Pointillism and Mosaic
As a former art student, it's fun to go back and recall the first time I was introduced to the work of Georges Seurat. It was a revelation (especially after studying some of the "sloppier" French impressionists) to see these dabs of paint all neatly clustered, forming elegant scenes from a distance and forming equally elegant abstract patterns up close. It would be nice if the Pointillism filters did the job as neatly and scientifically as M. Seurat. They don't.

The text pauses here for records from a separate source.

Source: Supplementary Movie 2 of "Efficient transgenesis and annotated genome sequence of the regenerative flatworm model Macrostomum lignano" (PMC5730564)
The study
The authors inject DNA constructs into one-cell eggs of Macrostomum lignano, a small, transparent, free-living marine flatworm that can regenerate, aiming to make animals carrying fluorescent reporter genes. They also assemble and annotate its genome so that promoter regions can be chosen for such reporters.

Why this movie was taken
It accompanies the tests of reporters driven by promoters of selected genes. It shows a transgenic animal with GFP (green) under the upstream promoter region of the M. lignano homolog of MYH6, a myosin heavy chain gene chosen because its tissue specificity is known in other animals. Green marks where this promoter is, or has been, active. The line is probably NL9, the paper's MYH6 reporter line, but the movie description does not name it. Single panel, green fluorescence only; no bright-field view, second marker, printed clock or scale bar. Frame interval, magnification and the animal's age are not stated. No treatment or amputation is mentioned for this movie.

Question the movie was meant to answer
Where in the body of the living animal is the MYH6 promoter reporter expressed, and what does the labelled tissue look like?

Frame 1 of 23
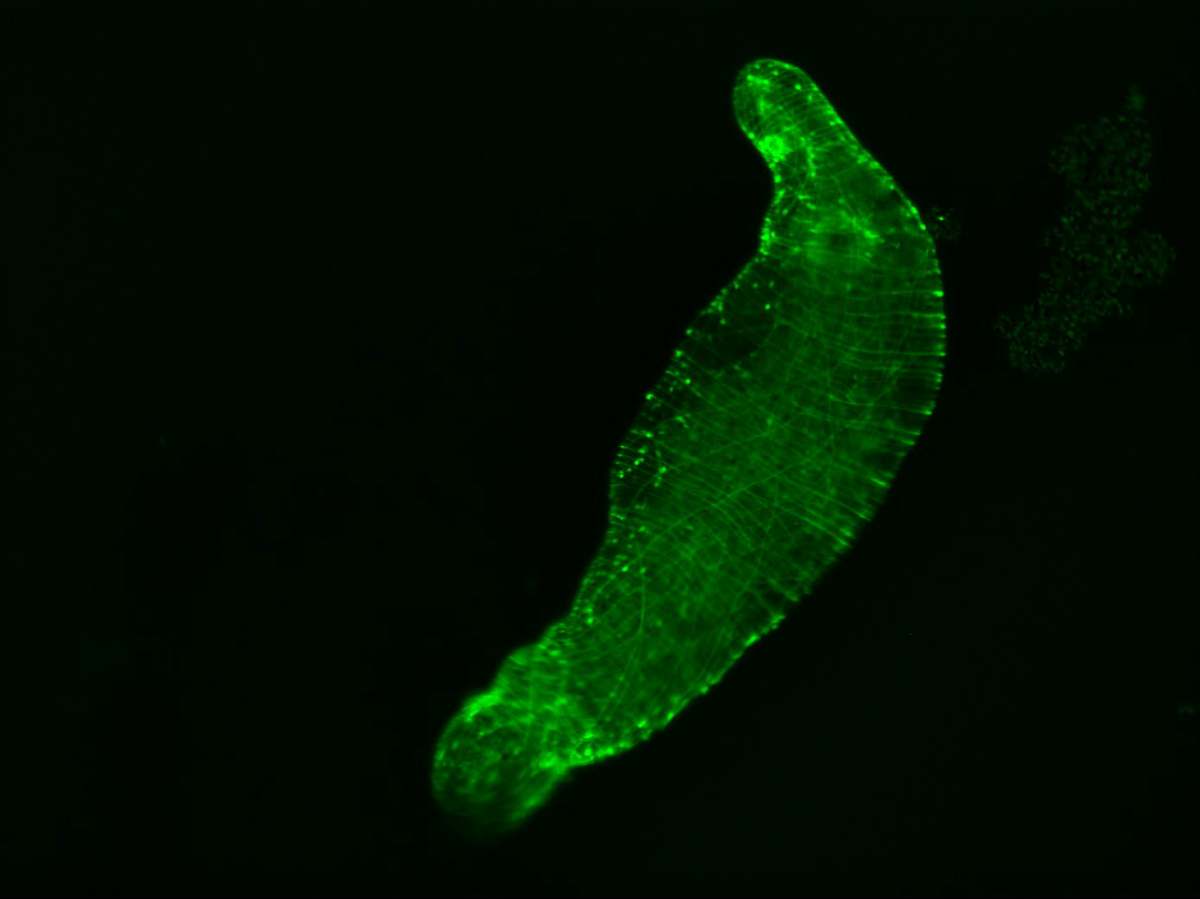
This is a living *Macrostomum lignano*, a small flatworm with no skeleton or fluid-filled body cavity, so its muscles bend, lengthen and shorten it by squeezing soft tissue of nearly constant volume. Known anatomy of the body wall includes circular, longitudinal and diagonal fibres beneath a ciliated epidermis; cilia drive gliding, while muscle steers and reshapes the body. The MYH6-homolog promoter should turn on GFP in cells that make this myosin heavy chain, and the movie asks which cells those are. GFP reports promoter activity, present or past, not the myosin itself or contraction.

The reporter is already on along the whole animal, in a muscle-like lattice: closely spaced fibres run across the trunk as circular muscle would, and thinner ones cross them obliquely or lengthwise. Bright points along the flanks are probably circular fibres seen nearly end-on where they wrap around the edge, though some may be muscle cell bodies. The narrower end is probably the head, with a labelled patch behind it that could be pharyngeal muscle; the broader, densely labelled opposite end fits the tail plate. The diffuse trunk glow may mix out-of-focus fibres with gut autofluorescence. The worm is curved, with a constriction ahead of the tail plate, suggesting uneven muscle shortening, but one frame cannot show active contraction.

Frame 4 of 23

This is, however, one case where the smallest setting doesn't work as well as some of the larger ones. I first tried the picture using 3 pixels as the Dot Size. I got a spotty picture, as I expected, but it looked more like video noise than pointillism. Using a slightly larger Dot Size (8) produced an image a little closer to what I was looking for. But when I tried a much larger size, approximately 25, I ended up with baseballs. Figure 16.15 shows all three effects. Be sure to set your background and foreground colors to something appropriate to the image because Photoshop uses them in creating the dots.
There's a Mosaic setting in the Pixelate effects, but all it does is to make larger pixels out of the smaller ones. The result is the sort of thing used to hide the faces of the people being arrested on all those late-night police shows (see Figure 16.16).
Figure 16.15 From top to bottom, Dot Sizes 3, 8, and 25.
Figure 16.16 Alleged perpetrator, concealed by the Mosaic filter.